Which bonds are tax-exempt? ›

Municipal Bonds

Most bonds issued by government agencies are tax-exempt. This means interest on these bonds are excluded from gross income for federal tax purposes.

Can you ever lose money on an I bond? ›

You can count on a Series I bond to hold its value; that is, the bond's redemption value will not decline.

What is the new I bond rate for May 2024? ›

May 1, 2024. Series EE savings bonds issued May 2024 through October 2024 will earn an annual fixed rate of 2.70% and Series I savings bonds will earn a composite rate of 4.28%, a portion of which is indexed to inflation every six months.

Are I bonds better than CDs? ›

If you're stashing cash for just a few years, locking in one of today's historically high CD rates is the better bet. But for long-haul savings, I bonds can ensure your cash is always safely out-earning inflation.

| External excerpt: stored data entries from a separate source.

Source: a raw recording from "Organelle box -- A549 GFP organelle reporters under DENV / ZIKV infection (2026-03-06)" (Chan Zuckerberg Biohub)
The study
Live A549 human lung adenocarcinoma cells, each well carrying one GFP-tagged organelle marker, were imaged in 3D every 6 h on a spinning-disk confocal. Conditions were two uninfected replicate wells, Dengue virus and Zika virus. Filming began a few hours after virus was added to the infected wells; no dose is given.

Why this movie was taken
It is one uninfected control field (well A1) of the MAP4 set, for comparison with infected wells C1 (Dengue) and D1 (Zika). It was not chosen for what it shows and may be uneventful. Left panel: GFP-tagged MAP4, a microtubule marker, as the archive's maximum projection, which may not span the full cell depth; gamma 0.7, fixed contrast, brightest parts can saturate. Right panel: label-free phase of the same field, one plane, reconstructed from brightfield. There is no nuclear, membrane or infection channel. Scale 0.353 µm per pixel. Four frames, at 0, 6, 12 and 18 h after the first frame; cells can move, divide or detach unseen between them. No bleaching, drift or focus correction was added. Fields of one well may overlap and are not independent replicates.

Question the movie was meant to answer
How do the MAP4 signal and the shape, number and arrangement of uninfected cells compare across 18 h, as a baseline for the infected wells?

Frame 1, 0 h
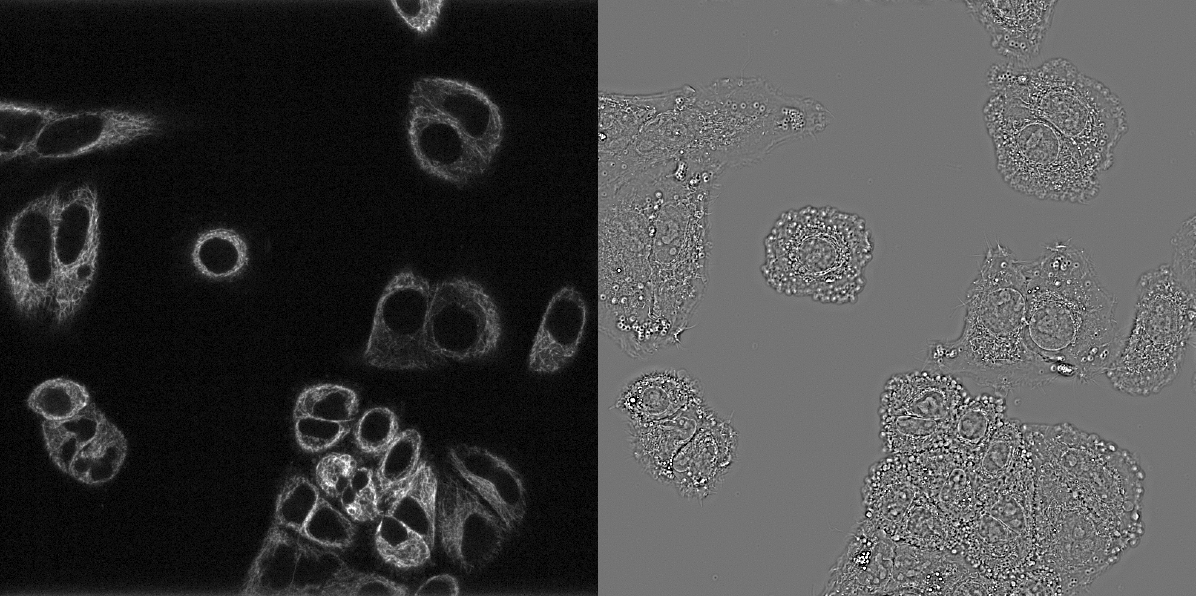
These A549 cells are lung epithelial tumour cells growing as islands, pairs and singles with open substrate between them. Their microtubules organise organelle positions, carry vesicle traffic, support cell shape and rebuild into a spindle at each division. MAP4 binds along the microtubule lattice and, in other work, stabilises it, with phosphorylation loosening its grip at mitosis; the GFP signal therefore reports both microtubule arrangement and how much tagged MAP4 each cell carries. In Zika infection, microtubules reorganise around a compact viral compartment beside the nucleus [PMC8699624], so this uninfected field shows how much the network changes through growth, movement and division alone.

Most cells are in interphase: MAP4 filaments wrap dark, MAP4-free nuclei, and no clear spindle is visible. Spread cells hold a looser mesh, while the small cells packed in the lower island have dense, brighter cages, probably because they are taller. Several close pairs could be recent sisters, though their history is unseen. In phase, rows of small round bodies, probably membrane blebs pushed out by cortical contraction, edge the lone cell and much of the island.

A few cells in the island and the lower-left group show irregular or multiple dark compartments. In one island cell, phase shows a single oval nucleus beneath several of them, so MAP4 filaments probably cross or indent that nucleus. The lone cell's MAP4 ring is much narrower than its phase footprint, and the island's cages stand apart although its cells touch in phase; the projection therefore probably misses microtubules in thin, flat margins.

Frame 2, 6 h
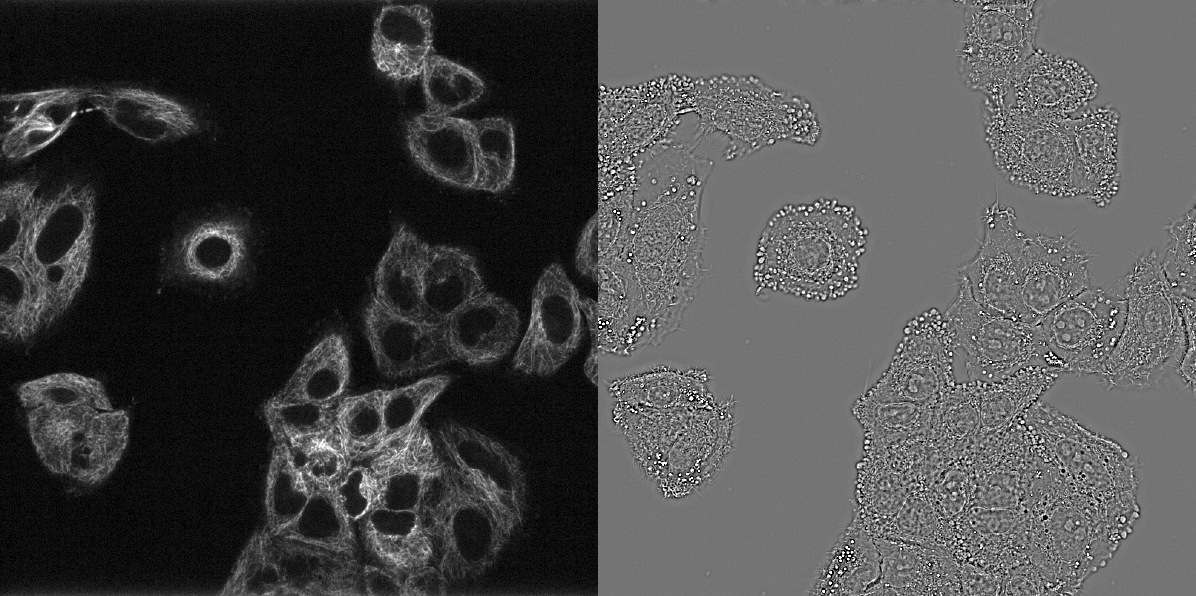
The cells are probably multiplying, with interphase microtubule networks intact, and blebbing at their free margins has intensified. Where two dim cells sat above the island, four cells now share a similarly low MAP4 level and have smaller nuclei, several beside a small MAP4 focus, perhaps a centrosome. Both parents probably divided between frames and rebuilt their arrays, though arrival of neighbours is possible. The upper-right chain also gained a cell, of unclear origin.

Bleb-like round bodies, roughly twice as dense along free edges as at 0 h, still ring the lone cell and now also edge the upper-left group, whose margin was smooth before. Blebs form where contractile actomyosin pressurises the cytoplasm [PMC3989058], so cortical contraction probably rose, without visible collapse of the microtubules.

Several upper-island cells have sent out pointed, filament-filled extensions, and their contact with the dim cells has broadened. Elsewhere in the island much of the apparent flattening is uncertain: its MAP4 area grew by about a third, but its phase footprint by only about 5%. The lone cell behaves likewise, its MAP4 area rising about 1.7-fold while its footprint gains about 10%. A deeper, more basal sampled layer would explain both.

At upper left a gap has opened, and a thin, beaded MAP4-rich strand about 9 µm long follows its edge between two cells that still touch above it. It is perhaps a late cytokinetic bridge or a stretched tether.

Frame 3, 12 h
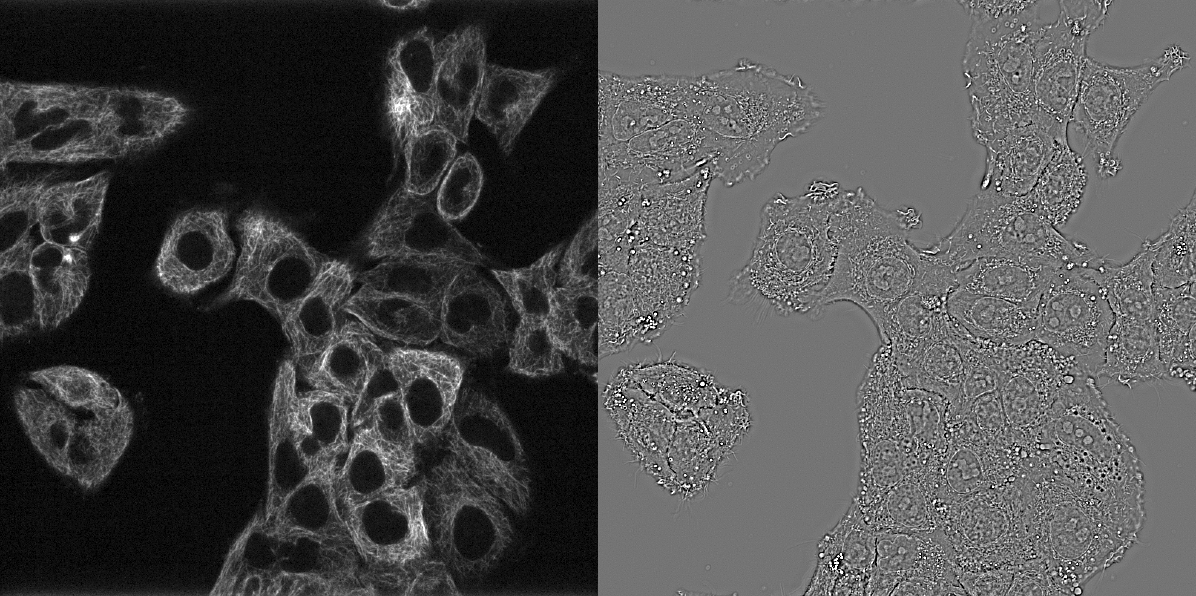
The separate islands are joining into one sheet through migration, spreading and division, with interphase microtubule networks intact. From the island's upper margin, MAP4-rich cells now reach the formerly lone cell; they probably crawled there, though a division of the lone cell is possible. One of the dim four moved up to meet the upper-right chain. Filaments running along these stretched cells probably support their polarity and traffic.

Margins have changed their way of protruding. The blebs that ringed the lone cell and edged the upper-left group are largely gone; ruffles, thin lamellae and trailing fibres replace them, fitting a switch from contraction-driven blebbing to actin-driven advance. Some blebs persist along the island.

Two divisions probably occurred. Near the right edge, two smaller nuclei replace one large one. In the mid-left group, two daughter-like cells with irregular dark compartments occupy a large cell's place, with paired MAP4-bright foci about 7 µm apart on either side of their border; these could be bundles flanking a midbody or the daughters' centrosomes. No spindle was caught.

The upper-left strand and its gap are gone, leaving the strand's identity unresolved. In the island, most dark compartments are now single and rounded, but one notched nucleus has a small satellite compartment. The lone cell has not spread: its footprint, about 1,100 µm², is no larger than before, so the fuller MAP4 mesh within it reflects a changed sampled depth or a rearranged cell body.

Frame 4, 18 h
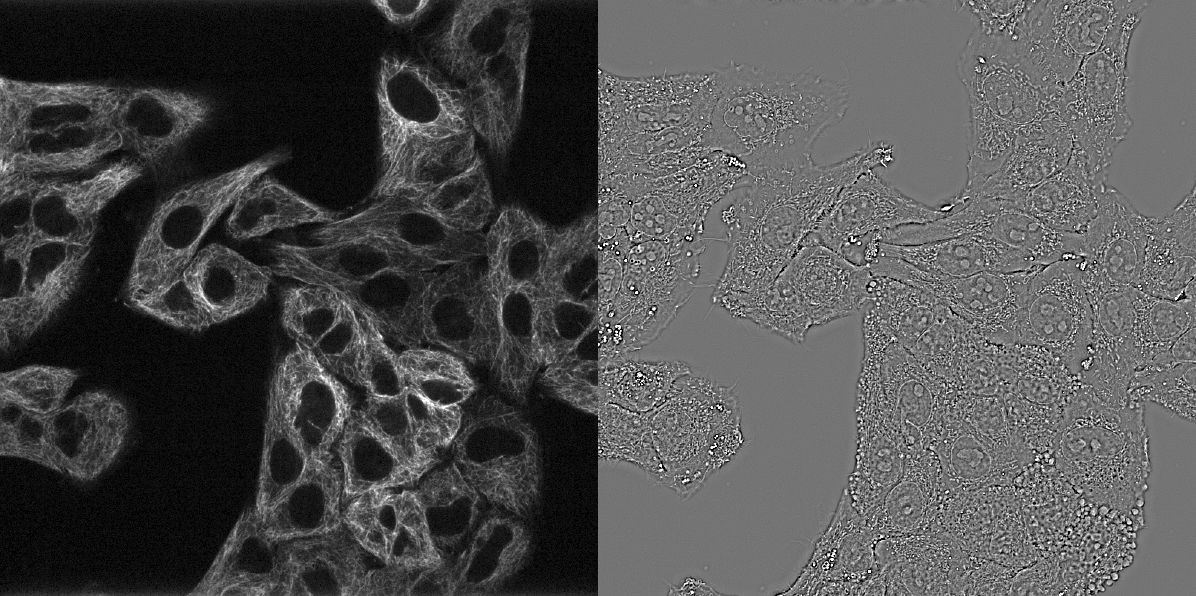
The islands continue to merge, and their microtubules are reorganising with cell shape while the interphase networks persist. The dim cells above the island have elongated, with MAP4 filaments running lengthwise into tips that reach the formerly lone cell's group. Within that group, one cell is now drawn out into a long filament-rich process, and in phase its margin meets the thin lamella of the upper-left sheet, although a MAP4-poor strip remains between them. Such alignment probably supports polarised traffic as the cells crawl, but individual identities are uncertain after 6 h. No spindle is visible.

The mid-left MAP4 foci are gone. In phase, the two daughter-like cells now have separate nuclei with several small nucleoli, which supports a completed division there; if the foci flanked a midbody, abscission may have removed them, though they could lie outside the sampled depth.

In the lower island, MAP4 filaments now cross the place where one cell had a single round nucleus, leaving several dark compartments. Phase resolves no distinct nuclei there, so a lobed nucleus and filaments passing over one nucleus both remain possible. Nearby, a dense patch of bleb-like bodies covers the margin. Blebs edged this same island at 0 and 6 h, so this is a denser local return of an earlier behaviour rather than a new sign of damage, and MAP4 filaments persist beneath it. Such irregularities occur here in the uninfected well, and alone would not indicate infection.

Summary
These uninfected A549 cells turn separate islands into a more continuous epithelial sheet by spreading, crawling and probably dividing. Microtubules carry traffic and support cell polarity, actin is thought to drive the advancing edges, and MAP4 binds and stabilises the lattice. At 0 h, island cells hold dense MAP4 cages around their nuclei, and the lone cell and island are edged with blebs. By 6 h blebbing is denser and reaches the upper-left group, some island cells have extended filament-filled points, and four dim cells occupy the place of two, probably after division. By 12 h, ruffles and lamellae replace many of the blebs and cells bridge the island, the lone cell and the right-hand groups; paired MAP4 foci between daughter-like cells suggest a late midbody or their centrosomes. By 18 h, the bridging cells are elongated with lengthwise filaments, the foci are gone and each daughter-like cell has its own nucleus. Interphase arrays are present in every frame and no spindle was caught, as 6 h gaps would easily miss mitosis. Late in the movie, a dense patch of blebs returns on one island margin.

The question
The movie answers this partly. Cell number rises, by rough count from the high twenties to the low or mid forties (0 versus 18 h), although cells entering the field contribute. In phase, cells cover about 44, 51, 61 and 68% of the field at the four times, and islands merge mainly between 6 and 12 h. MAP4 stays filamentous and perinuclear. Its level per cell group hardly changes, the island staying about twice as bright as the dim cells, and few pixels saturate. The mesh looks more extended, filling about half of the cell area at 0 h and three quarters at 18 h, but sampled depth confounds this: in another field of the same well that fraction falls as the cells spread. Phase footprint is the safer measure of spreading. Division is inferred, and one field cannot show well-to-well variation. Infected wells must therefore be judged against changing density, and irregular dark compartments or marginal blebs alone would not indicate infection.

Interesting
1. The lone cell is edged with blebs at 0 and 6 h, then shows ruffles and trailing fibres once neighbours touch it at 12 h, without a larger footprint. Contact might calm cortical contraction, but the upper-left group also lost its blebs, so a shared change such as medium or temperature is possible. Confidence is high for the change, low for the cause; 1 min phase imaging with a myosin inhibitor, with and without E-cadherin blocking, would test this.

2. The dim pair gives way to four similarly dim cells by 6 h, and dim cells persist there later. MAP4-reporter level may be inherited across division. Confidence is moderate for the pattern, low for lineage; tracking with a nuclear marker, plus tubulin staining, would separate reporter expression from microtubule density.

3. Some cells show several dark compartments in the MAP4 signal, in the island at 0, 6 and 18 h and in the lower-left group, and one island nucleus has a small satellite at 12 h. At 0 h one oval nucleus in phase underlies several compartments, so filaments crossing or indenting a nucleus can produce the pattern; lobed or multiple nuclei and vacuoles remain possible elsewhere. DNA and lysosome dyes would distinguish them.

How do I withhold taxes from TreasuryDirect? ›

Paying taxes early through withholding

We can withhold up to 50 percent of the interest you earn. To withhold taxes: TreasuryDirect: In your TreasuryDirect account, tell us the percent to withhold. Legacy Treasury Direct: Call or write to us to tell us the percent to withhold.

How long should you hold series I bonds? ›

Can I cash it in before 30 years? You can cash in (redeem) your I bond after 12 months. However, if you cash in the bond in less than 5 years, you lose the last 3 months of interest. For example, if you cash in the bond after 18 months, you get the first 15 months of interest.

How much is a $100 savings bond worth after 30 years? ›

How to get the most value from your savings bonds
Face ValuePurchase Amount30-Year Value (Purchased May 1990)
$50 Bond$100$207.36
$100 Bond$200$414.72
$500 Bond$400$1,036.80
$1,000 Bond$800$2,073.60
May 7, 2024

Who pays taxes on I bonds? ›

Does everyone have to pay taxes on I bonds? If your name appears as the owner of record for the I bond, you are responsible for the taxes. If you co-own the bond, you and the other person must each report the interest in proportion to how much you each paid for the bond.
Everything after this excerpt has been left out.